“’No government in the world’ could tolerate the threatening
of its unity,” said Mariano Rajoy, the prime minister of the E.U. state of
Spain after a week of protests pro and con on whether the region of Catalonia
should secede from the state.[1]
On October 1, 2017, the region had held a referendum on the question in spite
of the efforts of the state police to stop the vote. Ninety percent of the 40%
of the region’s residents voted in favor of breaking off from Spain, but the
active presence of the police means that the results could not be taken as an
accurate reading of what the population of Catalan wanted.

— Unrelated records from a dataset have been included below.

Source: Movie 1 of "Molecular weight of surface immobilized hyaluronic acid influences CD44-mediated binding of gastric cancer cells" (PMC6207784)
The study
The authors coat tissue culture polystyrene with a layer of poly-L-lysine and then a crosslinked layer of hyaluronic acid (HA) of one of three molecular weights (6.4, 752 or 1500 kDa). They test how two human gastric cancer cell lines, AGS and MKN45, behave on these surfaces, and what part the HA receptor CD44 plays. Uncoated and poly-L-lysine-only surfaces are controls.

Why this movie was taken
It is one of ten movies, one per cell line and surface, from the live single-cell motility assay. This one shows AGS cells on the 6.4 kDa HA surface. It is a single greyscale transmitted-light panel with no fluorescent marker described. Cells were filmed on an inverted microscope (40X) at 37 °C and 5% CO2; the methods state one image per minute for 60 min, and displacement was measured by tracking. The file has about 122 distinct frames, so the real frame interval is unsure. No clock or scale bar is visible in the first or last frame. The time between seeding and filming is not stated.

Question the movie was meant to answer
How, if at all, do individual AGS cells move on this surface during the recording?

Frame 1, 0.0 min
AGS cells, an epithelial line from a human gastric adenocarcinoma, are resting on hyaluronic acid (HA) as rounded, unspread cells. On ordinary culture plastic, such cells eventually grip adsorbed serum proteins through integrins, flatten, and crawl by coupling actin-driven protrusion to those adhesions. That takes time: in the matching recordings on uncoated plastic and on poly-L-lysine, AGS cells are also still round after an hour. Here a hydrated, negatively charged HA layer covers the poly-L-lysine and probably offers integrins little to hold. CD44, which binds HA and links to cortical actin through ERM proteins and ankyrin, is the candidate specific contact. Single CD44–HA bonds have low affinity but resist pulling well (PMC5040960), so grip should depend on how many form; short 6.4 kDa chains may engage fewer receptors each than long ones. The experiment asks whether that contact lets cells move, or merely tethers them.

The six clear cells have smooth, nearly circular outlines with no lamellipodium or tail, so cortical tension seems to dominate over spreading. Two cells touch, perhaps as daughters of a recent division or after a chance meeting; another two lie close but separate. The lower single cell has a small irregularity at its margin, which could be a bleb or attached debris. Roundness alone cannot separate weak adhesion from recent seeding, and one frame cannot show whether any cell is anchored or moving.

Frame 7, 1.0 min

I contend that the state government should have permitted
the referendum because democracy itself depends on a people’s
self-determination. In intimidating the vote, the state government inhibited a
result that could be taken as the people’s will. The respective sizes of the
political protests could not be taken as indicative; neither could
pronouncements by Catalan or state officials either way. Sergi Miquel, a
Catalan lawmaker, insisted that the turnout would have been much higher had the
police not acted violently against potential and actual voters, but we cannot
surmise how that turnout would have voted. He had an interest in portraying the
averted turnout as pro-secession, while the state’s prime minister had an
interest in portraying the Catalan people as pro-Spain. Only a fair and open
referendum could have revealed what the region’s people wanted, and democracy
itself prizes the will of the people even above a government’s political and
territorial interests.
That Spain is an E.U. state mitigated what was on the line
(i.e., the significance of secession), assuming that Catalan would be a state
too. Generally speaking, being part of the same federal system would mean that
Catalan and Spain would be part of the same political system and thus have some
laws and regulations in common. One of the prime benefits of federalism is that
such commonality coexists with differences that reflect different cultures and
self-identifications of peoples. People in Texas are both Texans and Americans.

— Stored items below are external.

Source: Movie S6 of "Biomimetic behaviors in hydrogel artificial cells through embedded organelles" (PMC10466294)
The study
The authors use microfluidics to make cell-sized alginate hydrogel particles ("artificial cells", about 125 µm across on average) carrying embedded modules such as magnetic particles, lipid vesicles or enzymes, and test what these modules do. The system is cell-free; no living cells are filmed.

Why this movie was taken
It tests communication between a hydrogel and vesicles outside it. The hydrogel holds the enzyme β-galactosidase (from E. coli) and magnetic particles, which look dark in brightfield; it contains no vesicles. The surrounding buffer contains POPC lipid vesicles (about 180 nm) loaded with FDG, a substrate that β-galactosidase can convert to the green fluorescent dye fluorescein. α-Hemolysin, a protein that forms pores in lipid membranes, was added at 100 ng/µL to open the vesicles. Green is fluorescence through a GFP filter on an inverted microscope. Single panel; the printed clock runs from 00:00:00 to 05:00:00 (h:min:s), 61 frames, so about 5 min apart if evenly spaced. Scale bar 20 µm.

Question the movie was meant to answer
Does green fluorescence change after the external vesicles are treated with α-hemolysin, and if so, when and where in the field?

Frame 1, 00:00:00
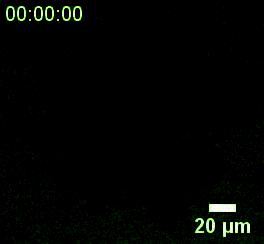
The system is a two-part chemical relay that separates a substrate from its enzyme. An alginate hydrogel holds β-galactosidase, a tetramer of roughly 465 kDa that should diffuse out far less readily than small molecules, along with magnetic particles. The surrounding POPC vesicles hold FDG, which is essentially non-fluorescent until β-galactosidase removes its two galactoses, via a weakly fluorescent intermediate, to give fluorescein. Intact membrane should largely keep FDG from the enzyme. α-Hemolysin is known to assemble into heptameric pores about 1.4 nm wide at their narrowest, enough to pass FDG. Released substrate could then diffuse into the gel and be cleaved there, so fluorescence would report the whole chain: pore formation, release, diffusion and catalysis.

At the start, the relay has produced almost no detectable fluorescein. The middle of the field is black, and only a trace of signal lies toward the periphery, mostly below and to the lower right. The dark middle is probably the hydrogel, whose outline cannot be seen without brightfield; the outer haze could be traces of free fluorescein or background in the buffer. Magnetic particles may also block some light, so darkness alone does not prove that the enzyme is idle. The test is whether signal rises, and whether it begins in the gel.

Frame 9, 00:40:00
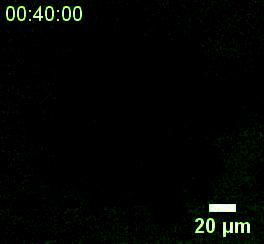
The relay has yielded very little detectable fluorescein in its first 40 min. The faint haze in the buffer dims mostly within the first 5 min, stays flat at the display's black level until about 20 min, then brightens from about 25 min, most clearly to the lower right. The early dimming probably reflects settling, bleaching or lamp drift rather than chemistry. By 40 min the haze is at or only a little above its starting level, so it may be early product or just background drift. The presumed gel stays black.

Diffusion is unlikely to explain the delay, because molecules as small as FDG should cross a gel this size in seconds to tens of seconds. Slow pore assembly, limited FDG release, or the two-step cleavage and dilution of product into the buffer are likelier causes; the black display floor may also hide the first traces where the field is darkest.

My earlier test of whether signal begins in the gel was too strict: fluorescein made there would escape just as quickly, and magnetic particles could hide what remains. Faint signal outside therefore does not locate the reaction, and leaked enzyme is also possible.

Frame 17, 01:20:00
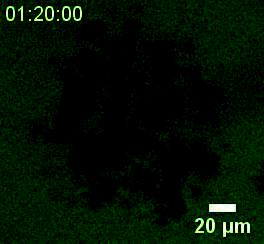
The relay is now accumulating fluorescein: signal rises slightly by 55 min, is clear by 1 h, and climbs through 1 h 20 min all around the dark middle. This sustained rise makes drift an unlikely explanation for the weak signal at 40 min. It fits FDG leaving the vesicles and β-galactosidase cleaving it, although without a no-pore control the movie cannot exclude passive leakage.

No bright rim surrounds the gel, as expected if fluorescein spreads hundreds of micrometres within 5 min. The stronger signal at lower right may reflect uneven illumination or product from neighbouring gels.

I earlier treated the black middle as the gel itself; its ragged lobes, with faint signal appearing in the gaps, now suggest clumped magnetic particles blocking light across a gel roughly 120 µm wide. Fluorescein may therefore be present inside too, but the gaps could also show dye above or below, so the reaction site remains unresolved.

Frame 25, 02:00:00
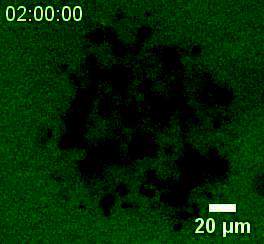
The relay keeps producing fluorescein without a plateau, so β-galactosidase is still active and FDG is still reaching it. Signal in the buffer more than doubles over the interval, but not evenly: it rises fastest between 1 h 35 and 1 h 50 min, at about twice the earlier rate, then slows again by 2 h. FDG release building up as pores form could contribute to the fast step. However, it begins just as the particle clumps shift together by about 7 µm, the largest movement so far, and small clumps sharpen. Refocusing, a change in illumination or stirring of the buffer could therefore explain part of it.

The left side now nearly matches the right. Mixing of product through the buffer would do this, but the lower-right haze was already present at clock zero, so a fixed background there, increasingly outweighed by dye, would also fit.

Fluorescein signal also fills the gaps between the dark clumps, which strengthens the reading of them as magnetic particles within a dye-permeable gel. The gaps stay dimmer than the buffer, probably because particles above and below block light, though negatively charged alginate might also partly exclude anionic fluorescein. The common shift means gel movement or refocusing explains part of the change in the gaps. The reaction site remains unresolved.

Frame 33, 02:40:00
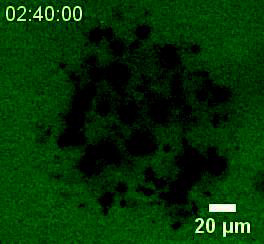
Fluorescein is still accumulating, but the relay now appears to run more slowly. Signal in the buffer gains only about a quarter over these 40 min, at less than half the rate of the previous 40, and it creeps up most slowly after about 2 h 20 min. The slowing is seen on all sides of the gel. It could mean that the easily opened vesicles have released their FDG, or that substrate reaches β-galactosidase less quickly; an optical change cannot be excluded, because brightness had jumped with the clump movement before 2 h. There is no plateau, so neither substrate nor enzyme need be exhausted. Slow catalysis could keep the curve rising, since β-galactosidase is known to cleave FDG much more slowly than common substrates such as ONPG.

The gaps between the particle clumps brighten along with the buffer, most clearly in the lower half of the gel. The clumps drift together by only about 2 µm and keep their arrangement, so movement explains less of this gain than before, and more dye within or around the gel explains more. Their stable arrangement also suggests that the alginate network remains intact and holds them.

The left side now at least matches the lower right, as it nearly did at 2 h. With no rim or gradient of brighter dye around the gel, the reaction site remains unresolved.

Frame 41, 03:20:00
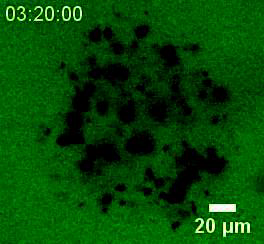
Β-Galactosidase is still turning released FDG into fluorescein at 3 h 20 min, and accumulation has picked up again: signal climbs steadily in the buffer at more than twice the rate of the previous 40 min. The slowing before 2 h 40 min was therefore temporary, which argues against FDG running out or the enzyme failing then. More vesicles acquiring pores could restore the supply, but an optical drift that masked a steady reaction would look the same. Continued pore-mediated leakage from many vesicles and slow cleavage of FDG already released remain equally possible.

The magnetic clumps appear to shrink and separate, notably along the left edge of the gel, but their centres hardly move. They are probably not dispersing: rising fluorescein lifts their partly shaded margins above the display's black level, perhaps helped by slight refocusing.

The brightest lower gaps reach about three-quarters of the buffer's brightness, which weakens my earlier suggestion that alginate's negative charge strongly excludes fluorescein. The upper gaps are only about half as bright as the buffer but are gaining on it; dense particles probably shade them. Dye therefore probably permeates the gel, but without a gradient its presence there cannot show where it was made.

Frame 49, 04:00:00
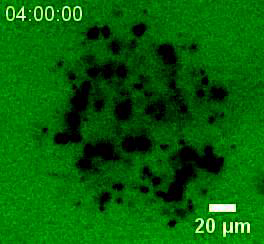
Β-Galactosidase is still converting released FDG to fluorescein at 4 h. Signal rises steadily throughout the buffer and the gaps between particle clumps, with no plateau to suggest exhausted substrate or enzyme. The delay before the weakly fluorescent intermediate builds up has probably passed, so continued FDG supply or slow cleavage more likely sets the pace.

The buffer shows no excess of dye next to the gel. It is instead somewhat dimmer beside the gel's right flank, by about a fifth, and toward the upper right, by about a tenth; shading or uneven illumination probably explains this. Fluorescein can spread about 2 mm in 40 min, so a single gel would probably lose most of its product beyond this field, and a strong local source might leave signal falling away from its surface. None is visible, so much of this dye has probably accumulated from many gels or in a confined volume, although enzyme leaked into the buffer would look similar.

The clumps drift together by about 2 µm, so the alginate still holds them in place. Several now resolve into rounded lobes as brighter dye and slight refocusing reveal their margins, supporting aggregation of smaller magnetic clusters rather than dispersal.

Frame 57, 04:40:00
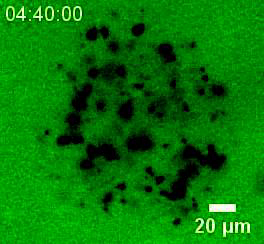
Β-Galactosidase is still making fluorescein at 4 h 40 min: signal rises gradually in the buffer and the gaps between particles, with no obvious plateau. α-Hemolysin pores are known to persist, and I estimate that one open pore would empty a 180 nm vesicle of freely dissolved FDG in about a second or less. The slow rise therefore probably reflects vesicles acquiring pores at different times, or slow cleavage of FDG already released, rather than slow leakage from each open vesicle.

The hydrogel also turns by a degree or two between 4 h and 4 h 05 min, then largely stays put. Particles on its upper side shift one way, those below the other, while opposite flanks rise and fall. Such coordinated rotation indicates that one coherent alginate gel carries the particles, and stage drift or refocusing alone would not produce it; a small fluid current or settling could. A slight accompanying tilt may explain why one upper clump fades. The reaction site remains unresolved.

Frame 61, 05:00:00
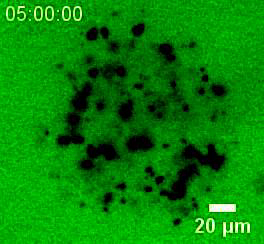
Β-Galactosidase is probably still converting FDG to fluorescein at 5 h, because signal keeps rising in the buffer and in the gaps between particle clumps. The gain over these 20 min is about a tenth, which is as fast as at any time in the previous two hours, so accumulation has not begun to level off when the movie ends. Neither FDG supply nor enzyme activity has visibly run down. The magnetic clumps keep their arrangement, so the alginate still holds them and the earlier rotation has not continued.

Overall, fluorescein appears after a lag, is clear by about 1 h, and then accumulates throughout the buffer to the end, with a fast step before 2 h and a slow stretch until about 2 h 40 min. Signal also emerges across the gel, where particles shade it. This fits the intended relay: α-hemolysin opens vesicles, FDG diffuses to the enzyme, and product spreads outward. Without controls lacking pores or enzyme in the gel, passive FDG leakage and escaped enzyme remain possible.

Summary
The system separates substrate from enzyme. POPC vesicles in the buffer hold non-fluorescent FDG, and an alginate hydrogel holds β-galactosidase and magnetic particles. α-Hemolysin pores should release FDG, which can diffuse into the gel and be cleaved in two steps to fluorescein; the product can diffuse out again.

Fluorescein was barely detectable at the start. A weak, ambiguous rise began at about 25-40 min and became clear by 1 h. Accumulation was fastest between 1 h 35 and 1 h 50 min, as the gel's particle clumps shifted by about 7 µm, then slowed to less than half its earlier rate until about 2 h 40 min. It then climbed nearly linearly to its highest level at 5 h, without a plateau, so production outpaced loss. Signal filled the buffer and emerged between the dark clumps, which are probably magnetic particles shading a dye-permeable gel. The clumps kept their arrangement apart from small common shifts and a rotation of a degree or two just after 4 h, so the alginate apparently stayed intact. Pore opening, FDG release and cleavage were inferred, not seen directly.

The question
Yes: fluorescence increases. The rise is uncertain at 40 min, clear by 1 h, obvious at 1 h 20 min and continues to 5 h. It appears throughout the buffer around the gel and later in the gaps between particle clumps, whose dense cores stay black; the 2 h 40 min, 4 h and 5 h frames show this best.

The movie answers whether, when and where signal changes clearly, but the cause only partly. It has no condition without α-hemolysin or without enzyme, and does not show when α-hemolysin was added relative to clock zero. It does not locate the reaction: there is no bright rim, and dye above or below the gel could fill the gaps.

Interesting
1. Fluorescein shows a lag, then a rise that is nearly linear after 2 h 40 min. Staggered pore formation or slow two-step FDG cleavage could set this pace. In the study's companion movie, calcein released from vesicles inside a gel by the same α-hemolysin dose also appears in the buffer only after about 1 h and is still rising at 5 h. No enzyme step is needed for that release, so the pore step alone could give such a curve, although there α-hemolysin must first enter the gel. I am confident of the lag, less so of its cause, and unsure whether the fast step and slow stretch around 2 h are chemical or optical. Varying α-hemolysin and enzyme doses separately, and giving free FDG to the gels, would distinguish them.

2. Fluorescein forms no visible halo around the gel. Product from many gels may mix through the buffer, or enzyme may have escaped. The companion movie, where the dye source is known to lie inside a gel, also shows an almost flat buffer outside it, so the missing halo is not evidence against a reaction in the gel. Similar alginate microgels are reported to have pores of about 5 nm and to exclude lipid vesicles (PMC12825382), which favours FDG diffusing in over vesicles entering, and probably retention of the large enzyme. I am fairly sure there is no strong gradient, but unsure which explanation holds. Assaying gel-free supernatant for activity, imaging one isolated gel confocally, and labelling the enzyme would help.

3. Gaps between particles stay dimmer than the buffer to the end: the brightest lower ones reach about four-fifths of it, the brightest upper ones about two-thirds. Shading by particles is likely, though partial exclusion of anionic fluorescein by alginate, or uneven lighting, could contribute. In the companion movie a gel with fewer particles is not dimmer than its buffer, although vesicles inside it add signal. I am moderately confident in shading. Confocal imaging of known fluorescein in gels with and without particles, at different salt concentrations, would test this.

So too, Catalan people would be both Catalans and Europeans; Spaniards are of
course Europeans as well. In other words, both Catalans and Spaniards would be
E.U. citizens even if the region were to secede and become an E.U. state, and
this track would mitigate the significance of secession. It follows that the
state’s drastic efforts to violently curtail the referendum can be seen as
excessive, as well as being at the expense of democracy. It may be that
government officials generally are inclined to lose perspective and resort to
force because they can. I submit that force in a democracy should be a last
resort, especially when the use interferes with taking the measure of the will
of the people.
[1] Patrick
Kingsley and Jason Horowitz, “Amid
Catalan Crisis, Thousands Hold Rallies in Madrid and Barcelona,” The New York Times, October 7, 2017.